The problem – Return all of the data exactly, with nothing left out but the pictures.

Input material –

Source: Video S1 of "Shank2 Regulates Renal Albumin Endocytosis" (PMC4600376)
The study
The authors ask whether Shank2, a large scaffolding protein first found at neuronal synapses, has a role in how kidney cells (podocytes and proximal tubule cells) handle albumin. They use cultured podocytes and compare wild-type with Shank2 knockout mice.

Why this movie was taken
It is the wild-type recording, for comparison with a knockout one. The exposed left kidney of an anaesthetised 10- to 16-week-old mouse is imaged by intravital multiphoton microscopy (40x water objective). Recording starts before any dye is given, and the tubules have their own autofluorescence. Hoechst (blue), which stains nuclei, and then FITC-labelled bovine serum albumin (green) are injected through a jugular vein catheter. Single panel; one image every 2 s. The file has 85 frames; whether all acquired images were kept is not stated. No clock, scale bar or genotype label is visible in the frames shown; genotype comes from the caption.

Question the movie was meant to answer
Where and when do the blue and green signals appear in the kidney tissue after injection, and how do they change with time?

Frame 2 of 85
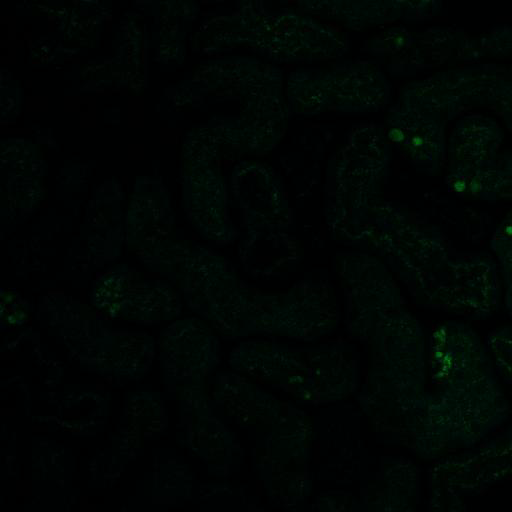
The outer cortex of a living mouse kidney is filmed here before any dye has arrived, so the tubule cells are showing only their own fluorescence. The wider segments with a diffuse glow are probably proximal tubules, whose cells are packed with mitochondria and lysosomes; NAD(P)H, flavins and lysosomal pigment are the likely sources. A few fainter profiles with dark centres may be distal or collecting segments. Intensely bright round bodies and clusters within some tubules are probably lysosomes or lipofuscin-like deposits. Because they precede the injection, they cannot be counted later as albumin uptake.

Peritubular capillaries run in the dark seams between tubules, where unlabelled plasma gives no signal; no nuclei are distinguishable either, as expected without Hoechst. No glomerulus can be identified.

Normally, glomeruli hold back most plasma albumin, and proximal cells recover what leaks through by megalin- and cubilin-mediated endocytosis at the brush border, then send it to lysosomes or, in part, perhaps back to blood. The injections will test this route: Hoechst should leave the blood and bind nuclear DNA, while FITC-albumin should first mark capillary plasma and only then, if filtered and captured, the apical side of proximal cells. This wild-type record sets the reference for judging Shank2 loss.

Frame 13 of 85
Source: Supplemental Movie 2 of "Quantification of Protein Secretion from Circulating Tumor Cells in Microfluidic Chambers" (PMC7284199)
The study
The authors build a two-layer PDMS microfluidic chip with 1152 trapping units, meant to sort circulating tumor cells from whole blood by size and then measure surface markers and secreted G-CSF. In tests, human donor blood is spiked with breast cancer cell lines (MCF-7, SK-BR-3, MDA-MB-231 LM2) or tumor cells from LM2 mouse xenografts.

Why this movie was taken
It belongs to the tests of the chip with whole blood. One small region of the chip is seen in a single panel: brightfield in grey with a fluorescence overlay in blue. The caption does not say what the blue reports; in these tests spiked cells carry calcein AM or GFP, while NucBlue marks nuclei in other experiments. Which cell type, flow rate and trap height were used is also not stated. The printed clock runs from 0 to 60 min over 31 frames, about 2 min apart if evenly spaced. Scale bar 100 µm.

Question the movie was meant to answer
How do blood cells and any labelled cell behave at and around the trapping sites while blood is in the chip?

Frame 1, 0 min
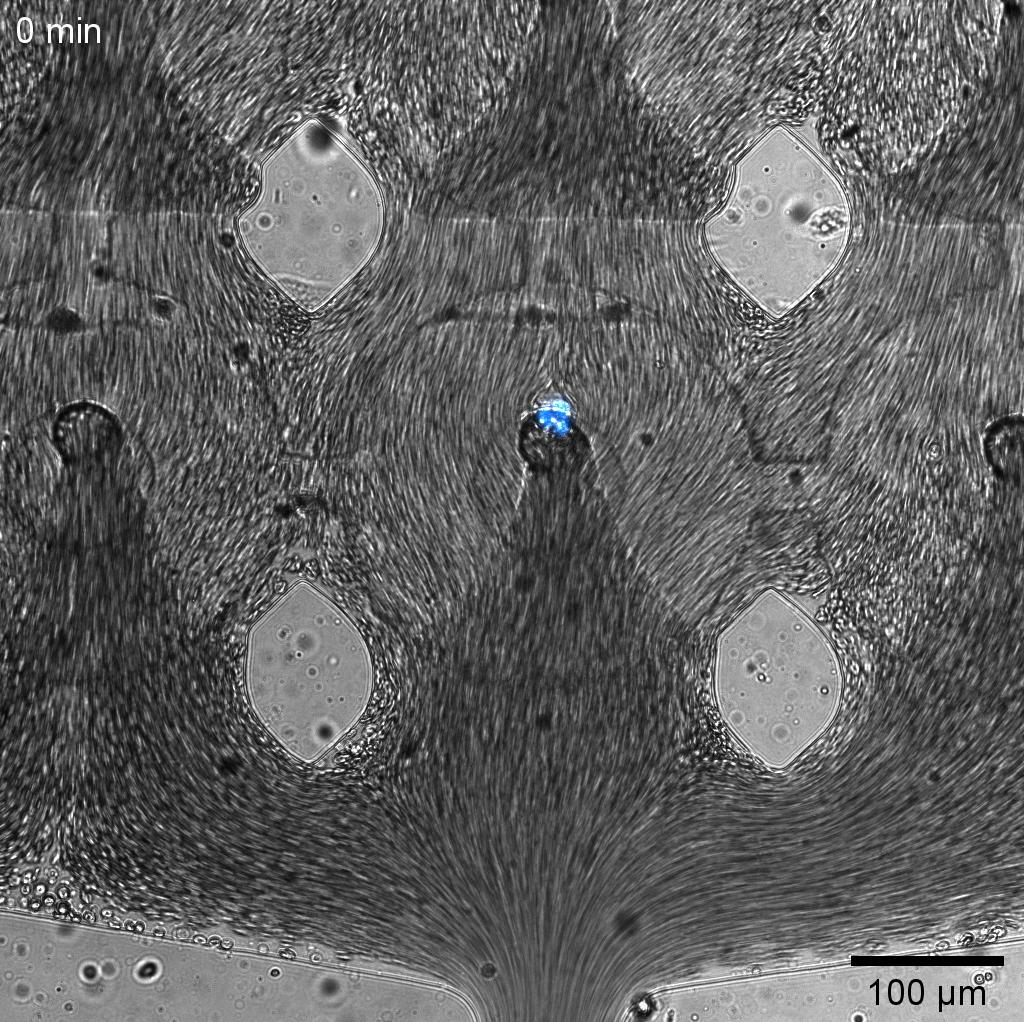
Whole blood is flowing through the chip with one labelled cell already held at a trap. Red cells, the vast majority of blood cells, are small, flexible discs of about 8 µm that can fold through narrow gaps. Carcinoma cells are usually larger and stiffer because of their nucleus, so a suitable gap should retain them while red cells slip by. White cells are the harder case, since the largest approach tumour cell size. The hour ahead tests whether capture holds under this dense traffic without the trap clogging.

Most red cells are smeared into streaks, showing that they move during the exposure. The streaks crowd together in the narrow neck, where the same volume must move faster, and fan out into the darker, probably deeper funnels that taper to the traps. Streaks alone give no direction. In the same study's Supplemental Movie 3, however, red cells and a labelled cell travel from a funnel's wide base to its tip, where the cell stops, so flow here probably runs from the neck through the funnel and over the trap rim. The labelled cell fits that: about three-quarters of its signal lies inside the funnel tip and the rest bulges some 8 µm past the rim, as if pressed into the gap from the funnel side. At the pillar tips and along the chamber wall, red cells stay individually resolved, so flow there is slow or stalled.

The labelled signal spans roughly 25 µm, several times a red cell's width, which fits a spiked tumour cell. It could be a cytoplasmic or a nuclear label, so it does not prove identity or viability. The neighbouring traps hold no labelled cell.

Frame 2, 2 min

Solution below –
Source: Video S1 of "Shank2 Regulates Renal Albumin Endocytosis" (PMC4600376)
The study
The authors ask whether Shank2, a large scaffolding protein first found at neuronal synapses, has a role in how kidney cells (podocytes and proximal tubule cells) handle albumin. They use cultured podocytes and compare wild-type with Shank2 knockout mice.

Why this movie was taken
It is the wild-type recording, for comparison with a knockout one. The exposed left kidney of an anaesthetised 10- to 16-week-old mouse is imaged by intravital multiphoton microscopy (40x water objective). Recording starts before any dye is given, and the tubules have their own autofluorescence. Hoechst (blue), which stains nuclei, and then FITC-labelled bovine serum albumin (green) are injected through a jugular vein catheter. Single panel; one image every 2 s. The file has 85 frames; whether all acquired images were kept is not stated. No clock, scale bar or genotype label is visible in the frames shown; genotype comes from the caption.

Question the movie was meant to answer
Where and when do the blue and green signals appear in the kidney tissue after injection, and how do they change with time?

Frame 2 of 85
The outer cortex of a living mouse kidney is filmed here before any dye has arrived, so the tubule cells are showing only their own fluorescence. The wider segments with a diffuse glow are probably proximal tubules, whose cells are packed with mitochondria and lysosomes; NAD(P)H, flavins and lysosomal pigment are the likely sources. A few fainter profiles with dark centres may be distal or collecting segments. Intensely bright round bodies and clusters within some tubules are probably lysosomes or lipofuscin-like deposits. Because they precede the injection, they cannot be counted later as albumin uptake.

Peritubular capillaries run in the dark seams between tubules, where unlabelled plasma gives no signal; no nuclei are distinguishable either, as expected without Hoechst. No glomerulus can be identified.

Normally, glomeruli hold back most plasma albumin, and proximal cells recover what leaks through by megalin- and cubilin-mediated endocytosis at the brush border, then send it to lysosomes or, in part, perhaps back to blood. The injections will test this route: Hoechst should leave the blood and bind nuclear DNA, while FITC-albumin should first mark capillary plasma and only then, if filtered and captured, the apical side of proximal cells. This wild-type record sets the reference for judging Shank2 loss.

Frame 13 of 85
Source: Supplemental Movie 2 of "Quantification of Protein Secretion from Circulating Tumor Cells in Microfluidic Chambers" (PMC7284199)
The study
The authors build a two-layer PDMS microfluidic chip with 1152 trapping units, meant to sort circulating tumor cells from whole blood by size and then measure surface markers and secreted G-CSF. In tests, human donor blood is spiked with breast cancer cell lines (MCF-7, SK-BR-3, MDA-MB-231 LM2) or tumor cells from LM2 mouse xenografts.

Why this movie was taken
It belongs to the tests of the chip with whole blood. One small region of the chip is seen in a single panel: brightfield in grey with a fluorescence overlay in blue. The caption does not say what the blue reports; in these tests spiked cells carry calcein AM or GFP, while NucBlue marks nuclei in other experiments. Which cell type, flow rate and trap height were used is also not stated. The printed clock runs from 0 to 60 min over 31 frames, about 2 min apart if evenly spaced. Scale bar 100 µm.

Question the movie was meant to answer
How do blood cells and any labelled cell behave at and around the trapping sites while blood is in the chip?

Frame 1, 0 min
Whole blood is flowing through the chip with one labelled cell already held at a trap. Red cells, the vast majority of blood cells, are small, flexible discs of about 8 µm that can fold through narrow gaps. Carcinoma cells are usually larger and stiffer because of their nucleus, so a suitable gap should retain them while red cells slip by. White cells are the harder case, since the largest approach tumour cell size. The hour ahead tests whether capture holds under this dense traffic without the trap clogging.

Most red cells are smeared into streaks, showing that they move during the exposure. The streaks crowd together in the narrow neck, where the same volume must move faster, and fan out into the darker, probably deeper funnels that taper to the traps. Streaks alone give no direction. In the same study's Supplemental Movie 3, however, red cells and a labelled cell travel from a funnel's wide base to its tip, where the cell stops, so flow here probably runs from the neck through the funnel and over the trap rim. The labelled cell fits that: about three-quarters of its signal lies inside the funnel tip and the rest bulges some 8 µm past the rim, as if pressed into the gap from the funnel side. At the pillar tips and along the chamber wall, red cells stay individually resolved, so flow there is slow or stalled.

The labelled signal spans roughly 25 µm, several times a red cell's width, which fits a spiked tumour cell. It could be a cytoplasmic or a nuclear label, so it does not prove identity or viability. The neighbouring traps hold no labelled cell.

Frame 2, 2 min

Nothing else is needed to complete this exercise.